* EXERCISE GOAL *
The response should contain only those lines of the entries below that include the string "microtubule".

»»

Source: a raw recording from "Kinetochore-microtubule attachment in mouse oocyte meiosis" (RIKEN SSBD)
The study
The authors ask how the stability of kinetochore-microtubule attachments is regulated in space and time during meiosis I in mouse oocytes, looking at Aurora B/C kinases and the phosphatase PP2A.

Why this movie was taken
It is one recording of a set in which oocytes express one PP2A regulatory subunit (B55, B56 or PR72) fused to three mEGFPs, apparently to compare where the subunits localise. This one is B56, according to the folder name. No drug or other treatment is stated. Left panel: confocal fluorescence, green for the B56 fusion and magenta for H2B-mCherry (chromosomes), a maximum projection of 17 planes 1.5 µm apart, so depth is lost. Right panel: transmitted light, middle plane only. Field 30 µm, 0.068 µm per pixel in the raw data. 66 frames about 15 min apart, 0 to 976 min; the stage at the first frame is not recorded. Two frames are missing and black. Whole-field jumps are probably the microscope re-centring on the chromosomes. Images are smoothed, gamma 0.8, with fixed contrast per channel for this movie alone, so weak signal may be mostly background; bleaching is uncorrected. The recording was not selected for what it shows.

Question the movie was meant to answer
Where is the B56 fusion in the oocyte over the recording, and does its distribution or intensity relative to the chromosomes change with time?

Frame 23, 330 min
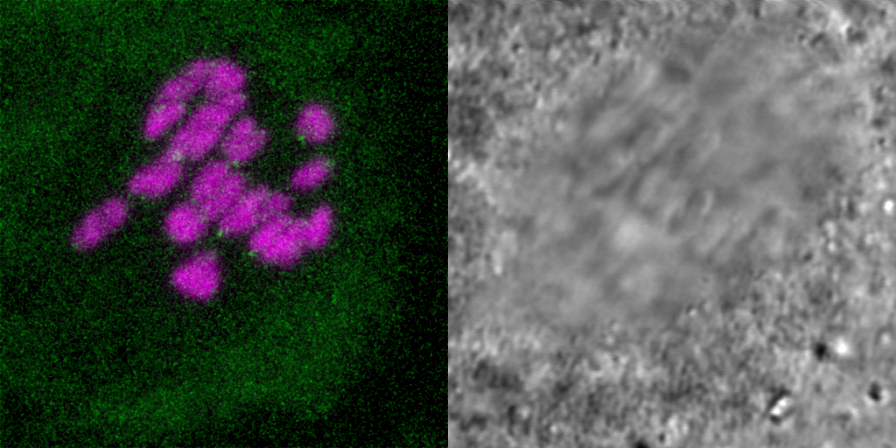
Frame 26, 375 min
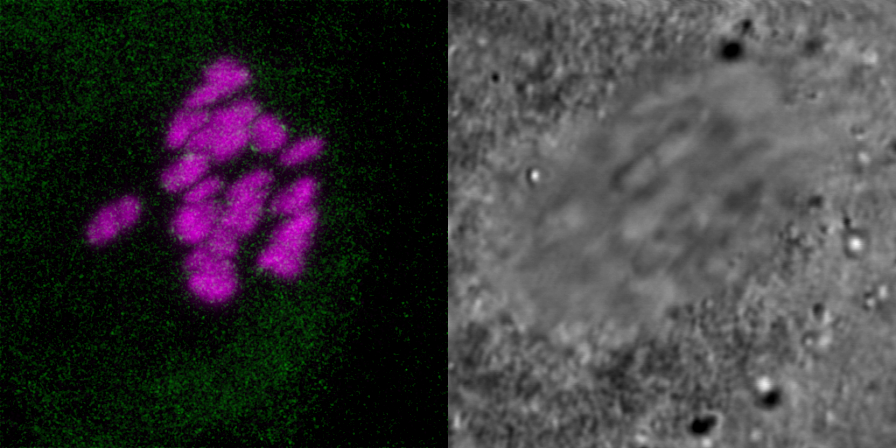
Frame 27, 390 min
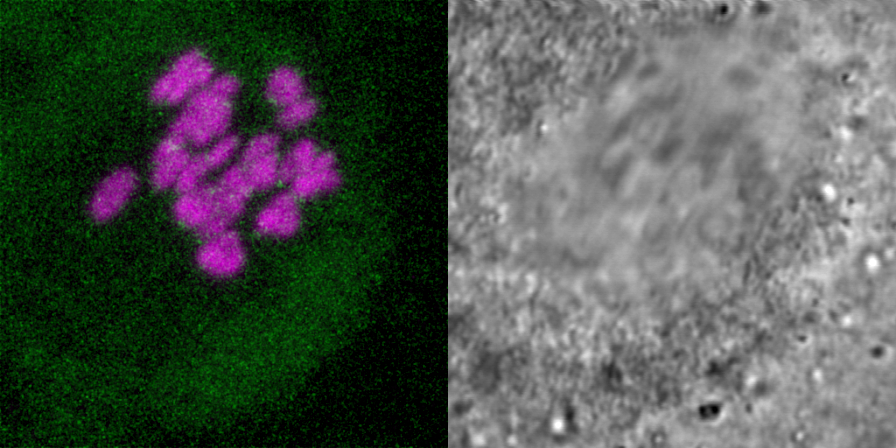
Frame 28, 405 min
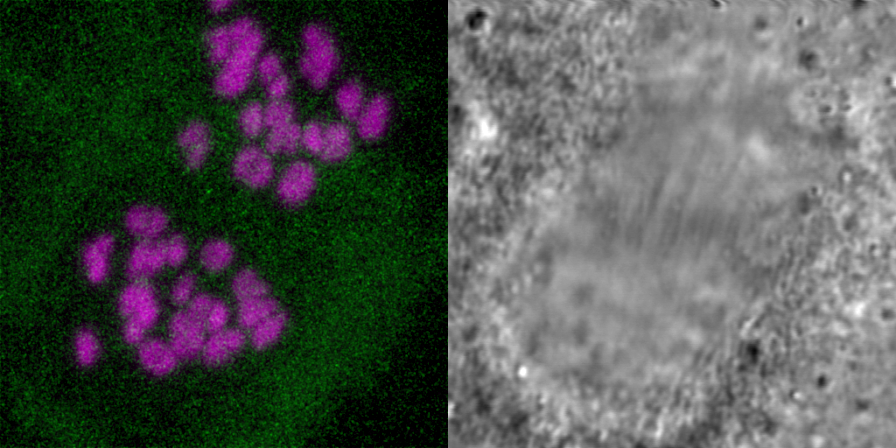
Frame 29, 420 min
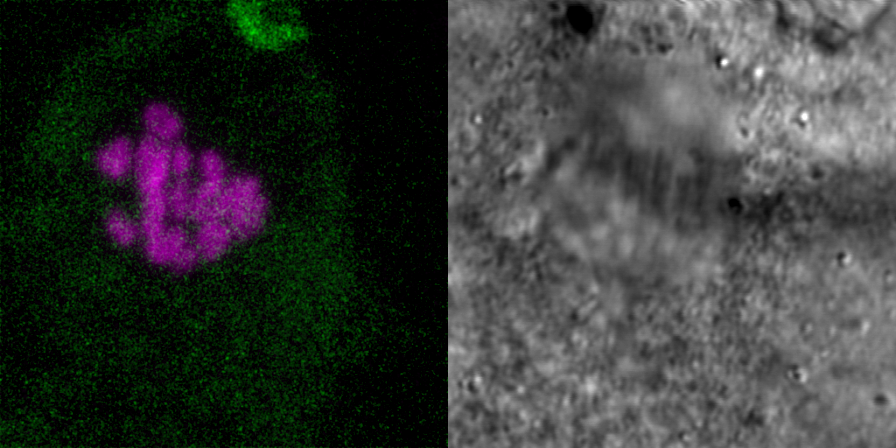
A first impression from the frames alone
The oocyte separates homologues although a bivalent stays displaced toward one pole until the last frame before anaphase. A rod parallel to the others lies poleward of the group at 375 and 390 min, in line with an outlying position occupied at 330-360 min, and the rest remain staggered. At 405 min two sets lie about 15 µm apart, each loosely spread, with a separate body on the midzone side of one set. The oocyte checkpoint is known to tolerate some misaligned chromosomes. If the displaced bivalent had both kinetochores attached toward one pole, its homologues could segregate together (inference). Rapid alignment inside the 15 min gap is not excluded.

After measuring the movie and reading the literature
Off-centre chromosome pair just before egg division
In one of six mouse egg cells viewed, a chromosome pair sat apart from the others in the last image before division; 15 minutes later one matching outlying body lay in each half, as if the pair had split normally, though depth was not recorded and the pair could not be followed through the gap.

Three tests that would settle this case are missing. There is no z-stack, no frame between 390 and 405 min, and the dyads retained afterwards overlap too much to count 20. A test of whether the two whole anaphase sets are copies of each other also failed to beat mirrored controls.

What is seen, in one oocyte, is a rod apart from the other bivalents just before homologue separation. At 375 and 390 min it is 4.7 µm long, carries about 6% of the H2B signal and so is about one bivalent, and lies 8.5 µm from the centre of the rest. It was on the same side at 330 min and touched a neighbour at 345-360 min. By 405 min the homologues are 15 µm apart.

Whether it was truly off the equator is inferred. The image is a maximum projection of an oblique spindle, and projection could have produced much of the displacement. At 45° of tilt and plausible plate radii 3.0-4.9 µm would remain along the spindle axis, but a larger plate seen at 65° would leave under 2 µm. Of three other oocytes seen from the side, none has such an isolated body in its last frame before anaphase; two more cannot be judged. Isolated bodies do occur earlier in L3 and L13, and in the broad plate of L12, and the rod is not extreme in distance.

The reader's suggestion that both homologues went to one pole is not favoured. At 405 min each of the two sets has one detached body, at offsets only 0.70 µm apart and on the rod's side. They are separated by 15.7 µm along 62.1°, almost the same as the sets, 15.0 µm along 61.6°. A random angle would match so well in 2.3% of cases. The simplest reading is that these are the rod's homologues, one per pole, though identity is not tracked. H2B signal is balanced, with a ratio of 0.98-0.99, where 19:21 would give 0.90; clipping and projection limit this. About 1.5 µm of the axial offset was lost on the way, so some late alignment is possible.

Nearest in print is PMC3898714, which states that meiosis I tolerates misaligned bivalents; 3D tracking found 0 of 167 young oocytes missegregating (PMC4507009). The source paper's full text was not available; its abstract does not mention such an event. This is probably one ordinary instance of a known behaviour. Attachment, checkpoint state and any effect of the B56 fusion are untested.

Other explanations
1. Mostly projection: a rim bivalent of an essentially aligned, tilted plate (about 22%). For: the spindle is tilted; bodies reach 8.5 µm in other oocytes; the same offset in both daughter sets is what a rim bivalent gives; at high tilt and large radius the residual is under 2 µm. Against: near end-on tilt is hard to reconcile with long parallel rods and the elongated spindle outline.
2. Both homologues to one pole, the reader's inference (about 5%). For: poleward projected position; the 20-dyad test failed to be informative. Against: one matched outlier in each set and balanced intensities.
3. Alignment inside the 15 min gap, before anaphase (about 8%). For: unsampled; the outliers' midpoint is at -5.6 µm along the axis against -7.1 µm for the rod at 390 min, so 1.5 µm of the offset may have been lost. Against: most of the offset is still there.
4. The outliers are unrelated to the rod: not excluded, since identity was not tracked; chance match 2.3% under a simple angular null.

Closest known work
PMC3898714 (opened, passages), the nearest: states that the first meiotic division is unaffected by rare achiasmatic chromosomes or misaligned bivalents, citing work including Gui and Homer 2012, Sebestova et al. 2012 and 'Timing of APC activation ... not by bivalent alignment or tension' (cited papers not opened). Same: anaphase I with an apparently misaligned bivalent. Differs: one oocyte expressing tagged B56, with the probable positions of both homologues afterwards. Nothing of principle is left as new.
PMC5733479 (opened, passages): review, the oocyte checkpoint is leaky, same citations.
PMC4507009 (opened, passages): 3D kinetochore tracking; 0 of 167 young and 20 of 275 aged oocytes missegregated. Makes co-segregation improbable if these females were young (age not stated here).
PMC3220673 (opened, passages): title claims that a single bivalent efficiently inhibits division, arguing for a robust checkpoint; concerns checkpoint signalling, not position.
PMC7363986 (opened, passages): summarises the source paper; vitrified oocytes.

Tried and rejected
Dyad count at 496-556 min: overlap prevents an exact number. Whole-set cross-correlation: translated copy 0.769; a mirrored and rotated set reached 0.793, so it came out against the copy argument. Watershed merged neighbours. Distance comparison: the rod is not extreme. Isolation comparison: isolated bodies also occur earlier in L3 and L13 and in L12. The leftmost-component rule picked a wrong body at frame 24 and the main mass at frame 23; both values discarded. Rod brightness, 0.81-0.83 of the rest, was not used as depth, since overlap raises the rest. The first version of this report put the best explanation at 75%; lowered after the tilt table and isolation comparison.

««

* TASK RESULT *
Source: a raw recording from "Kinetochore-microtubule attachment in mouse oocyte meiosis" (RIKEN SSBD)
The authors ask how the stability of kinetochore-microtubule attachments is regulated in space and time during meiosis I in mouse oocytes, looking at Aurora B/C kinases and the phosphatase PP2A.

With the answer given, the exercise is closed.